The one and a half hour launch event for the Tesla “Experience Center” will take place on July 15 at the Maker Maxity Mall in Bandra Kurla Complex in Mumbai, according to an event invitation seen by CNBC.

Along with the showroom display, which will feature the company’s cars, Tesla is also likely to officially launch direct sales to Indian customers.

The automaker has had its eye on India for a while and now appears to have stepped up efforts to launch locally.

In April, Tesla boss Elon Musk spoke with Indian Prime Minister Narendra Modi to discuss collaboration in areas including technology and innovation. That same month, the EV-maker’s finance chief said the company has been “very careful” in trying to figure out when to enter the market.

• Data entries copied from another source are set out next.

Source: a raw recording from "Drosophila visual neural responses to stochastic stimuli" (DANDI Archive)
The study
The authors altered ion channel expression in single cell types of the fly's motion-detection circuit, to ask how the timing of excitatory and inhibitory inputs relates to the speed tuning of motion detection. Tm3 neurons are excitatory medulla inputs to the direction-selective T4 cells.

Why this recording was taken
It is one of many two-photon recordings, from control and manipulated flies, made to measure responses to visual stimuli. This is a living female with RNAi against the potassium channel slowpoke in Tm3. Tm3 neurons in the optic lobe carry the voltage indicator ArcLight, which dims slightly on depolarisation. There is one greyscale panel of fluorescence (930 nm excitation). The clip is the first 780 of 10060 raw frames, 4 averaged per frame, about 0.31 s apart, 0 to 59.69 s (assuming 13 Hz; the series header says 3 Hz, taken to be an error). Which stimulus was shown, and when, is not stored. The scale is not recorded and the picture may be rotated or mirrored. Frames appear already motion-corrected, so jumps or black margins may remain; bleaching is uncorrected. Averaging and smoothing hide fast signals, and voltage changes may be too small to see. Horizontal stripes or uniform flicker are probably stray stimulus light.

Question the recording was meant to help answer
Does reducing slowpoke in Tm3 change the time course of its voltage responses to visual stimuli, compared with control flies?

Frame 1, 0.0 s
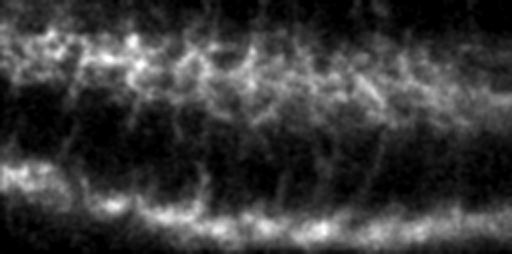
Tm3 neurons relay brightness increments through the fly's medulla, and here they form a repeating array of columnar cells cut along their length. Their fine branches interweave in a broad meshwork, slender neurites cross a nearly label-free gap, and processes gather again in a narrow, beaded layer. Given known Tm3 anatomy, the meshwork is probably the outer arbor, where Tm3 collects L1 and other inputs, and the beaded layer probably holds the M9-M10 terminals that contact T4 dendrites. The frame alone cannot confirm this orientation.

From other work, light lowers L1's inhibitory glutamate release, so Tm3 depolarises and releases acetylcholine onto T4, where it is combined with slower and inhibitory inputs to compute direction. Slowpoke is a calcium-activated potassium channel that helps repolarise membranes. Knocking it down might therefore alter how quickly Tm3 responses rise or decay, and so shift T4's speed tuning.

At this moment the Tm3 array looks structurally intact, with neurites still connecting the two layers. The brighter patches most likely mark denser ArcLight-bearing membrane or better focus rather than more hyperpolarised cells. ArcLight dims on depolarisation, so voltage can be judged only against later frames, and this one cannot show whether the cells are resting or responding.

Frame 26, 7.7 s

Tesla has no manufacturing operations in India, even though the country’s government is likely keen for the company to establish a factory. Instead the cars sold in India will need to be imported from Tesla’s other manufacturing locations in places like Shanghai, China, and Berlin, Germany.

As Tesla begins sales in India, it will come up against challenges from long-time Chinese rival BYD, as well as local player Tata Motors.

One potential challenge for Tesla comes by way of India’s import duties on electric vehicles, which stand at around 70%. India has tried to entice investment in the country by offering companies a reduced duty of 15% if they commit to invest $500 million and set up manufacturing locally.

HD Kumaraswamy, India’s minister for heavy industries, told reporters in June that Tesla is “not interested” in manufacturing in the country, according to a Reuters report.

Tesla is looking to recruit roles in Mumbai, job listings posted on LinkedIn . These include advisors working in showrooms, security, vehicle operators to collect data for its Autopilot feature and service technicians.

There are also roles being advertised in the Indian capital of New Delhi, including for store managers. It’s unclear if Tesla is planning to launch a showroom in the city.